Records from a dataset
☆ ☆ ☆
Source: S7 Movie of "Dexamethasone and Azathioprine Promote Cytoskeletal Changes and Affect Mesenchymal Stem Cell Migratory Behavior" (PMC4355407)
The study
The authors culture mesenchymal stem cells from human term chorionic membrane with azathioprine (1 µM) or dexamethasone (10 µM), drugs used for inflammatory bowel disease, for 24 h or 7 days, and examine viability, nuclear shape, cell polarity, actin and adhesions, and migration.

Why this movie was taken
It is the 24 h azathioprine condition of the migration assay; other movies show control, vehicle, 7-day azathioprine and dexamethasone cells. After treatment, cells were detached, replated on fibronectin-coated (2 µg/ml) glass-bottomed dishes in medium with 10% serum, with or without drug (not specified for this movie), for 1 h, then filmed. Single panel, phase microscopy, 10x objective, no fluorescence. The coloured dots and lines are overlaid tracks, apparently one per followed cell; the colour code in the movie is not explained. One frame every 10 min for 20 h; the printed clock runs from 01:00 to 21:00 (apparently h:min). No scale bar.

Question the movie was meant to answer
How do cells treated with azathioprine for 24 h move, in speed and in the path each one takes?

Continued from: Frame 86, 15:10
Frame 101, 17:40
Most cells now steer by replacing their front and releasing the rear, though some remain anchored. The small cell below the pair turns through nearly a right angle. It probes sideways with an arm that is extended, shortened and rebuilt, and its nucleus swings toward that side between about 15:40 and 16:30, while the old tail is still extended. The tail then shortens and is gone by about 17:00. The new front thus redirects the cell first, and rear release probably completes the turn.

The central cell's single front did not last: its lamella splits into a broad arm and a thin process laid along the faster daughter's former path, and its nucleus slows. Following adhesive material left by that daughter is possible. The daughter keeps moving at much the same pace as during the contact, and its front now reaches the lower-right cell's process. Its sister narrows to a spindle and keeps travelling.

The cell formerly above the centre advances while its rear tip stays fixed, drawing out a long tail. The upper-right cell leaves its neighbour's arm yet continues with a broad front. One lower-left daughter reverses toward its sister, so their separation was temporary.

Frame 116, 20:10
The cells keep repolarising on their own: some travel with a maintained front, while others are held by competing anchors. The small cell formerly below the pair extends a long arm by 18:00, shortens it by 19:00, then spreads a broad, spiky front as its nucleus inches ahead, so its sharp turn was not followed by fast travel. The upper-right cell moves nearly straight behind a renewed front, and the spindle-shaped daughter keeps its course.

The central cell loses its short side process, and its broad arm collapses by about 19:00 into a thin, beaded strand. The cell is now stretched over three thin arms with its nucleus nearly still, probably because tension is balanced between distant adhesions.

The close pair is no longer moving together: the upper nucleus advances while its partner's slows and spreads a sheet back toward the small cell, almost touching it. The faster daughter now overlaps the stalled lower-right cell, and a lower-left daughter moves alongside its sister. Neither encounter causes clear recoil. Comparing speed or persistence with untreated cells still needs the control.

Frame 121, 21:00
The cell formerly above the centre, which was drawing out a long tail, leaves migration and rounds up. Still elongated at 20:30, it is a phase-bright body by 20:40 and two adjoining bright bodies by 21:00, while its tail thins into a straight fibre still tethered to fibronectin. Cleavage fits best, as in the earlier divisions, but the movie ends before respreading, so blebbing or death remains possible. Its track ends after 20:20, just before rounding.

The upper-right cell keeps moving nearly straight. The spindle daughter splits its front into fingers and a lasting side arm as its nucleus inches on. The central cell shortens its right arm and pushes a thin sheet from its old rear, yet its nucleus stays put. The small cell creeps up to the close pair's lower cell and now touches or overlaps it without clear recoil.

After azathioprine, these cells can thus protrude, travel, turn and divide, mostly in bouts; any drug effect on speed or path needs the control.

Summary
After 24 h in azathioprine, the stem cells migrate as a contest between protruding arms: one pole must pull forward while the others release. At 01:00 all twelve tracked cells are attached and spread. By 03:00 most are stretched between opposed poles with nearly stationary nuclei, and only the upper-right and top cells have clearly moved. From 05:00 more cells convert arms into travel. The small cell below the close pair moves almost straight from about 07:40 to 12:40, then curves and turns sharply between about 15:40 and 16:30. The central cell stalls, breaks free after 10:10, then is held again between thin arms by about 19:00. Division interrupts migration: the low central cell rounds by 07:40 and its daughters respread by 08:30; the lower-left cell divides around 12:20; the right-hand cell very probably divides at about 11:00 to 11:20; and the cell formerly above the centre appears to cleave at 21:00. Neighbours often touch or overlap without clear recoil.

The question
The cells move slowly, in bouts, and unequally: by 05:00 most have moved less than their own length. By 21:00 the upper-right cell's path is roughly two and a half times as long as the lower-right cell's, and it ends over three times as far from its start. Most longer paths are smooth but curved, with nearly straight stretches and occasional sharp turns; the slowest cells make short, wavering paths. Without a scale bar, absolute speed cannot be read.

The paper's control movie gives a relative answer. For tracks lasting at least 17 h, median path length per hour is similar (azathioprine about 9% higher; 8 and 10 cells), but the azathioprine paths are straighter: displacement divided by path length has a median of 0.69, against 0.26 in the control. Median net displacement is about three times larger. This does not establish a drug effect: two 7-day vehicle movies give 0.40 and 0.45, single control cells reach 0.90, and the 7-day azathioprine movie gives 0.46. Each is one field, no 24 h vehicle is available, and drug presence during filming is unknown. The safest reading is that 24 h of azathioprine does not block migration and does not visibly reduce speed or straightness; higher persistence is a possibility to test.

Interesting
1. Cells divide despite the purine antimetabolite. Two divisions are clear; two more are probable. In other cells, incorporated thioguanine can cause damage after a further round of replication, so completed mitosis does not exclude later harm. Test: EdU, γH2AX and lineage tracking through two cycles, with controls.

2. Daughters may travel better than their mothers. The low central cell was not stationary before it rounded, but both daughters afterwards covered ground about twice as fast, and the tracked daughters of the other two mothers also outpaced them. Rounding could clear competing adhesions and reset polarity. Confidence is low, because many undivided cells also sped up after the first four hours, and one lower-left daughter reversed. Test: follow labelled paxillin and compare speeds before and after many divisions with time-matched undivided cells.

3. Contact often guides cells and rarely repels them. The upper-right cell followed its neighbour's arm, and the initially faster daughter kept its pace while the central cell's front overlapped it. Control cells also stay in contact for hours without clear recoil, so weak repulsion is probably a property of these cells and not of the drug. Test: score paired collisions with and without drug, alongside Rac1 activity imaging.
☆ ☆ ☆
# PROBLEM TO SOLVE
Return each line of the data exactly as it was given.

# RESPONSE TO THE EXERCISE
Source: S7 Movie of "Dexamethasone and Azathioprine Promote Cytoskeletal Changes and Affect Mesenchymal Stem Cell Migratory Behavior" (PMC4355407)
The study
The authors culture mesenchymal stem cells from human term chorionic membrane with azathioprine (1 µM) or dexamethasone (10 µM), drugs used for inflammatory bowel disease, for 24 h or 7 days, and examine viability, nuclear shape, cell polarity, actin and adhesions, and migration.

Why this movie was taken
It is the 24 h azathioprine condition of the migration assay; other movies show control, vehicle, 7-day azathioprine and dexamethasone cells. After treatment, cells were detached, replated on fibronectin-coated (2 µg/ml) glass-bottomed dishes in medium with 10% serum, with or without drug (not specified for this movie), for 1 h, then filmed. Single panel, phase microscopy, 10x objective, no fluorescence. The coloured dots and lines are overlaid tracks, apparently one per followed cell; the colour code in the movie is not explained. One frame every 10 min for 20 h; the printed clock runs from 01:00 to 21:00 (apparently h:min). No scale bar.

Question the movie was meant to answer
How do cells treated with azathioprine for 24 h move, in speed and in the path each one takes?

Continued from: Frame 86, 15:10
Frame 101, 17:40
Most cells now steer by replacing their front and releasing the rear, though some remain anchored. The small cell below the pair turns through nearly a right angle. It probes sideways with an arm that is extended, shortened and rebuilt, and its nucleus swings toward that side between about 15:40 and 16:30, while the old tail is still extended. The tail then shortens and is gone by about 17:00. The new front thus redirects the cell first, and rear release probably completes the turn.

The central cell's single front did not last: its lamella splits into a broad arm and a thin process laid along the faster daughter's former path, and its nucleus slows. Following adhesive material left by that daughter is possible. The daughter keeps moving at much the same pace as during the contact, and its front now reaches the lower-right cell's process. Its sister narrows to a spindle and keeps travelling.

The cell formerly above the centre advances while its rear tip stays fixed, drawing out a long tail. The upper-right cell leaves its neighbour's arm yet continues with a broad front. One lower-left daughter reverses toward its sister, so their separation was temporary.

Frame 116, 20:10
The cells keep repolarising on their own: some travel with a maintained front, while others are held by competing anchors. The small cell formerly below the pair extends a long arm by 18:00, shortens it by 19:00, then spreads a broad, spiky front as its nucleus inches ahead, so its sharp turn was not followed by fast travel. The upper-right cell moves nearly straight behind a renewed front, and the spindle-shaped daughter keeps its course.

The central cell loses its short side process, and its broad arm collapses by about 19:00 into a thin, beaded strand. The cell is now stretched over three thin arms with its nucleus nearly still, probably because tension is balanced between distant adhesions.

The close pair is no longer moving together: the upper nucleus advances while its partner's slows and spreads a sheet back toward the small cell, almost touching it. The faster daughter now overlaps the stalled lower-right cell, and a lower-left daughter moves alongside its sister. Neither encounter causes clear recoil. Comparing speed or persistence with untreated cells still needs the control.

Frame 121, 21:00
The cell formerly above the centre, which was drawing out a long tail, leaves migration and rounds up. Still elongated at 20:30, it is a phase-bright body by 20:40 and two adjoining bright bodies by 21:00, while its tail thins into a straight fibre still tethered to fibronectin. Cleavage fits best, as in the earlier divisions, but the movie ends before respreading, so blebbing or death remains possible. Its track ends after 20:20, just before rounding.

The upper-right cell keeps moving nearly straight. The spindle daughter splits its front into fingers and a lasting side arm as its nucleus inches on. The central cell shortens its right arm and pushes a thin sheet from its old rear, yet its nucleus stays put. The small cell creeps up to the close pair's lower cell and now touches or overlaps it without clear recoil.

After azathioprine, these cells can thus protrude, travel, turn and divide, mostly in bouts; any drug effect on speed or path needs the control.

Summary
After 24 h in azathioprine, the stem cells migrate as a contest between protruding arms: one pole must pull forward while the others release. At 01:00 all twelve tracked cells are attached and spread. By 03:00 most are stretched between opposed poles with nearly stationary nuclei, and only the upper-right and top cells have clearly moved. From 05:00 more cells convert arms into travel. The small cell below the close pair moves almost straight from about 07:40 to 12:40, then curves and turns sharply between about 15:40 and 16:30. The central cell stalls, breaks free after 10:10, then is held again between thin arms by about 19:00. Division interrupts migration: the low central cell rounds by 07:40 and its daughters respread by 08:30; the lower-left cell divides around 12:20; the right-hand cell very probably divides at about 11:00 to 11:20; and the cell formerly above the centre appears to cleave at 21:00. Neighbours often touch or overlap without clear recoil.

The question
The cells move slowly, in bouts, and unequally: by 05:00 most have moved less than their own length. By 21:00 the upper-right cell's path is roughly two and a half times as long as the lower-right cell's, and it ends over three times as far from its start. Most longer paths are smooth but curved, with nearly straight stretches and occasional sharp turns; the slowest cells make short, wavering paths. Without a scale bar, absolute speed cannot be read.

The paper's control movie gives a relative answer. For tracks lasting at least 17 h, median path length per hour is similar (azathioprine about 9% higher; 8 and 10 cells), but the azathioprine paths are straighter: displacement divided by path length has a median of 0.69, against 0.26 in the control. Median net displacement is about three times larger. This does not establish a drug effect: two 7-day vehicle movies give 0.40 and 0.45, single control cells reach 0.90, and the 7-day azathioprine movie gives 0.46. Each is one field, no 24 h vehicle is available, and drug presence during filming is unknown. The safest reading is that 24 h of azathioprine does not block migration and does not visibly reduce speed or straightness; higher persistence is a possibility to test.

Interesting
1. Cells divide despite the purine antimetabolite. Two divisions are clear; two more are probable. In other cells, incorporated thioguanine can cause damage after a further round of replication, so completed mitosis does not exclude later harm. Test: EdU, γH2AX and lineage tracking through two cycles, with controls.

2. Daughters may travel better than their mothers. The low central cell was not stationary before it rounded, but both daughters afterwards covered ground about twice as fast, and the tracked daughters of the other two mothers also outpaced them. Rounding could clear competing adhesions and reset polarity. Confidence is low, because many undivided cells also sped up after the first four hours, and one lower-left daughter reversed. Test: follow labelled paxillin and compare speeds before and after many divisions with time-matched undivided cells.

3. Contact often guides cells and rarely repels them. The upper-right cell followed its neighbour's arm, and the initially faster daughter kept its pace while the central cell's front overlapped it. Control cells also stay in contact for hours without clear recoil, so weak repulsion is probably a property of these cells and not of the drug. Test: score paired collisions with and without drug, alongside Rac1 activity imaging.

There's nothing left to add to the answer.